What is being asked:
Look below for the line containing "A plateau with" and the line containing "Frame 15 of 20"; repeat exactly those two lines and all lines between them, and nothing else.

══ Supplied data

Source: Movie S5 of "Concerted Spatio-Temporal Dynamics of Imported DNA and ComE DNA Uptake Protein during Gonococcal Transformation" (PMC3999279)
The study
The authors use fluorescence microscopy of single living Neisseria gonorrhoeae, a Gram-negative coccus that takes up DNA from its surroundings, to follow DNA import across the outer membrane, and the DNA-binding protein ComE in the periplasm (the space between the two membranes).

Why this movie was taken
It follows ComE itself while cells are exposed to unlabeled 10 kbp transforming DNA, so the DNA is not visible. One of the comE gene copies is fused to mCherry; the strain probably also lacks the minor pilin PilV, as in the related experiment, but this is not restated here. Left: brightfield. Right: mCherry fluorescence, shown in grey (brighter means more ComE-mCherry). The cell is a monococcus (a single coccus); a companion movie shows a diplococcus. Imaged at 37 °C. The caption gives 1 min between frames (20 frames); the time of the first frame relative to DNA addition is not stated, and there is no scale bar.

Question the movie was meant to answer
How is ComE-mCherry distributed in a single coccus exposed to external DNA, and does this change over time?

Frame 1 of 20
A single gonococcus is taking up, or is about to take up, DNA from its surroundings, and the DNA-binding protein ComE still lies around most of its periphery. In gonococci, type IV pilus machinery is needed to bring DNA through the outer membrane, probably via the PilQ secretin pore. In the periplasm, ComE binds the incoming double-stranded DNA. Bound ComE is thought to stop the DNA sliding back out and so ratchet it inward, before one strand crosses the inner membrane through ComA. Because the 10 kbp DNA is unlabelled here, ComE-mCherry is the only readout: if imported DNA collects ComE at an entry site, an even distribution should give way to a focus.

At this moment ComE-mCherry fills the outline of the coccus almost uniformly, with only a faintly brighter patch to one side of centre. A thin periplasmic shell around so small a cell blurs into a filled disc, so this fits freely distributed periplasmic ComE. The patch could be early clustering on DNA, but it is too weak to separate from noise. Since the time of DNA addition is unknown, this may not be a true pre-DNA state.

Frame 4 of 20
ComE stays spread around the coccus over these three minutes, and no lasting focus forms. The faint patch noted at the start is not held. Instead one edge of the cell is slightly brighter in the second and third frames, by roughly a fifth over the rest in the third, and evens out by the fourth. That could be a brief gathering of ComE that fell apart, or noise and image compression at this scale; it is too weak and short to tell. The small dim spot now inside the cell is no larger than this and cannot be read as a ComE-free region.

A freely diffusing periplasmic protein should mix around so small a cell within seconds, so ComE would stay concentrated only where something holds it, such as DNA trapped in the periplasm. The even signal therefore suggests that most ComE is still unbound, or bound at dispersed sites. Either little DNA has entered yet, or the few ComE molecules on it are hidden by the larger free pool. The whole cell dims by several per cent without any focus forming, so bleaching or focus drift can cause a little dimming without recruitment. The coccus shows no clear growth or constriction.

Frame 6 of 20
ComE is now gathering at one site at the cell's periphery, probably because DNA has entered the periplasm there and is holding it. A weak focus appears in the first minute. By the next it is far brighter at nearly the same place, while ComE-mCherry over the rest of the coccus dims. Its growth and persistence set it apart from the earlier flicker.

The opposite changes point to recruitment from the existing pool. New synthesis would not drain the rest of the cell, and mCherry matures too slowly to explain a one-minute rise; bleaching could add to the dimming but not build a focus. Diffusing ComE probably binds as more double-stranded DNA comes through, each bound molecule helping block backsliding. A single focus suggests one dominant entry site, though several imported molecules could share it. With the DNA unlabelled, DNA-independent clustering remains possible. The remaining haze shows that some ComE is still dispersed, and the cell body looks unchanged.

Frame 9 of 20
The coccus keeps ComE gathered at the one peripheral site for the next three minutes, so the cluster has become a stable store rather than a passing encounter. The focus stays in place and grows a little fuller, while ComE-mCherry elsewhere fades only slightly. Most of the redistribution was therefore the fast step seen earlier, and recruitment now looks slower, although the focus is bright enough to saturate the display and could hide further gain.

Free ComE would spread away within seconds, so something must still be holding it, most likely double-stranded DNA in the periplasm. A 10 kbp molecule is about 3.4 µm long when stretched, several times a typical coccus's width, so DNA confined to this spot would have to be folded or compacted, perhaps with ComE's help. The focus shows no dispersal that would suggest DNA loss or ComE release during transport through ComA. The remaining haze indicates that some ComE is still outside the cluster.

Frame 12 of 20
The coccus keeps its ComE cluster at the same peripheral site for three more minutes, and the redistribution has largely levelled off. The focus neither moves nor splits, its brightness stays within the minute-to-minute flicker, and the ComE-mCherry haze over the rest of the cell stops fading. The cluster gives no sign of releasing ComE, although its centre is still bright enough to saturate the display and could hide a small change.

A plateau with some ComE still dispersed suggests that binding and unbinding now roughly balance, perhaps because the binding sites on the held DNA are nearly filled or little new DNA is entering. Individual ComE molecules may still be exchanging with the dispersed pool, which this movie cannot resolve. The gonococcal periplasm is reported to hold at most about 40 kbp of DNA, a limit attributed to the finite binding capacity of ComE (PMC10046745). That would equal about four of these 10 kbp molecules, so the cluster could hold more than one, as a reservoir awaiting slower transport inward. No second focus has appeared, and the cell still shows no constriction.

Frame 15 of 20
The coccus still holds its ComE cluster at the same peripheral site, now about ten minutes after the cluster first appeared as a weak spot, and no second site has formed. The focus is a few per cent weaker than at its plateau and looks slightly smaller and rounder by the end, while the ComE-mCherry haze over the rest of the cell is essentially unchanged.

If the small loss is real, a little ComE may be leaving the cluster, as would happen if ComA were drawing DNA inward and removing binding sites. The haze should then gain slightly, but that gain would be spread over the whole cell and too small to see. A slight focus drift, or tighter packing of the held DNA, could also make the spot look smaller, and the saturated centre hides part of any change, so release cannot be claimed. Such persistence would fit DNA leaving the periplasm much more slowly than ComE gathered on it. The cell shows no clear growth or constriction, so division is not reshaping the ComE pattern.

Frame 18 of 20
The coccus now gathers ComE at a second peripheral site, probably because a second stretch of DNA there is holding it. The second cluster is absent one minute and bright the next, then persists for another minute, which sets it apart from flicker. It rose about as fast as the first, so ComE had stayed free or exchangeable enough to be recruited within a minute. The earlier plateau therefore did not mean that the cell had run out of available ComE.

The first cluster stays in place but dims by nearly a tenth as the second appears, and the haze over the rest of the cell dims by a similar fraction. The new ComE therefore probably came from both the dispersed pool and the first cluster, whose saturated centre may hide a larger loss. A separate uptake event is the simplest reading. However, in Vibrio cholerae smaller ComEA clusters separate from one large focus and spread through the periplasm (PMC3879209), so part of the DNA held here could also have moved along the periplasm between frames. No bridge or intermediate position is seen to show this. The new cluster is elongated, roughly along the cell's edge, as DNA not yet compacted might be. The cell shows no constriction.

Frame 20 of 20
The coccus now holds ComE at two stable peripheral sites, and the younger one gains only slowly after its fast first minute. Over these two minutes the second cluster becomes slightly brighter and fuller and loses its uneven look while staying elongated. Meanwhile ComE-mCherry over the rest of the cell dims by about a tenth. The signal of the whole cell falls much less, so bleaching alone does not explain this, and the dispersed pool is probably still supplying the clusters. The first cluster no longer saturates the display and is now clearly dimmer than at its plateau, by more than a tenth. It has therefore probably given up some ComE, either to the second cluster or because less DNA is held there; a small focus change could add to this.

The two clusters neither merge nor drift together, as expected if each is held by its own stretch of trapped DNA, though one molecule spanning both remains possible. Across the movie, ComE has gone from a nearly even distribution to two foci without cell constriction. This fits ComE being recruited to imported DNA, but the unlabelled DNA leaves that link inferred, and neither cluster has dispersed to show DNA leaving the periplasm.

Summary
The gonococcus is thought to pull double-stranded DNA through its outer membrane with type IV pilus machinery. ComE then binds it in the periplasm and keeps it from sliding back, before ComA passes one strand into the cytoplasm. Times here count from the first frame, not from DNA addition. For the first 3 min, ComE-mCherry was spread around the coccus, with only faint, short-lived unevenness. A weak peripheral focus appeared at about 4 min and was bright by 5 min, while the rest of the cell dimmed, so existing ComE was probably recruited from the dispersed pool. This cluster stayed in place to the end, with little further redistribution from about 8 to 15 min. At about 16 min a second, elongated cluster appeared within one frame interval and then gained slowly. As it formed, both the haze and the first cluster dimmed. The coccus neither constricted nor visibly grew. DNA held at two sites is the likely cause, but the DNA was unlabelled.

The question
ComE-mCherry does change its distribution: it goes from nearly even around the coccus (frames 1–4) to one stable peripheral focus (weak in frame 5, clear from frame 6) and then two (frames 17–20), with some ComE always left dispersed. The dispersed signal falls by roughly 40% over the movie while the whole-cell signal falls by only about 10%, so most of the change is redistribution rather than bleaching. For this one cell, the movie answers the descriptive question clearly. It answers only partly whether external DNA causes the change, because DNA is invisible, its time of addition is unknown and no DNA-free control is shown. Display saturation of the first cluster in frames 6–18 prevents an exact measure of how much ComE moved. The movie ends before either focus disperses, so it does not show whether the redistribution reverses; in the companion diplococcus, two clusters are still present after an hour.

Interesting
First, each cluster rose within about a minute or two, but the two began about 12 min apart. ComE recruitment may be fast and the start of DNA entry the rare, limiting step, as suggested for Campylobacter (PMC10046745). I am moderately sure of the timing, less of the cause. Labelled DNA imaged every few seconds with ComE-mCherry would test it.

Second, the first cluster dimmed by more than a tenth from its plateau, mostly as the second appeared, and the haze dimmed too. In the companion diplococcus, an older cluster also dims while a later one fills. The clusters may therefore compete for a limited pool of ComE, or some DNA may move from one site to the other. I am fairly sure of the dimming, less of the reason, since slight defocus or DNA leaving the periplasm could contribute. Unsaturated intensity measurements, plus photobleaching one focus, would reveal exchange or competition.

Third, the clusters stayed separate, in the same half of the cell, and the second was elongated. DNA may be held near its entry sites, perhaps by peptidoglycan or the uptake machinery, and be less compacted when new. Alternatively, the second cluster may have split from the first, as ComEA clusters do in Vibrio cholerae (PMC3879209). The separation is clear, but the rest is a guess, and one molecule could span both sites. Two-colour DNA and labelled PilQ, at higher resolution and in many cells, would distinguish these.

════

Worked solution:
A plateau with some ComE still dispersed suggests that binding and unbinding now roughly balance, perhaps because the binding sites on the held DNA are nearly filled or little new DNA is entering. Individual ComE molecules may still be exchanging with the dispersed pool, which this movie cannot resolve. The gonococcal periplasm is reported to hold at most about 40 kbp of DNA, a limit attributed to the finite binding capacity of ComE (PMC10046745). That would equal about four of these 10 kbp molecules, so the cluster could hold more than one, as a reservoir awaiting slower transport inward. No second focus has appeared, and the cell still shows no constriction.

Frame 15 of 20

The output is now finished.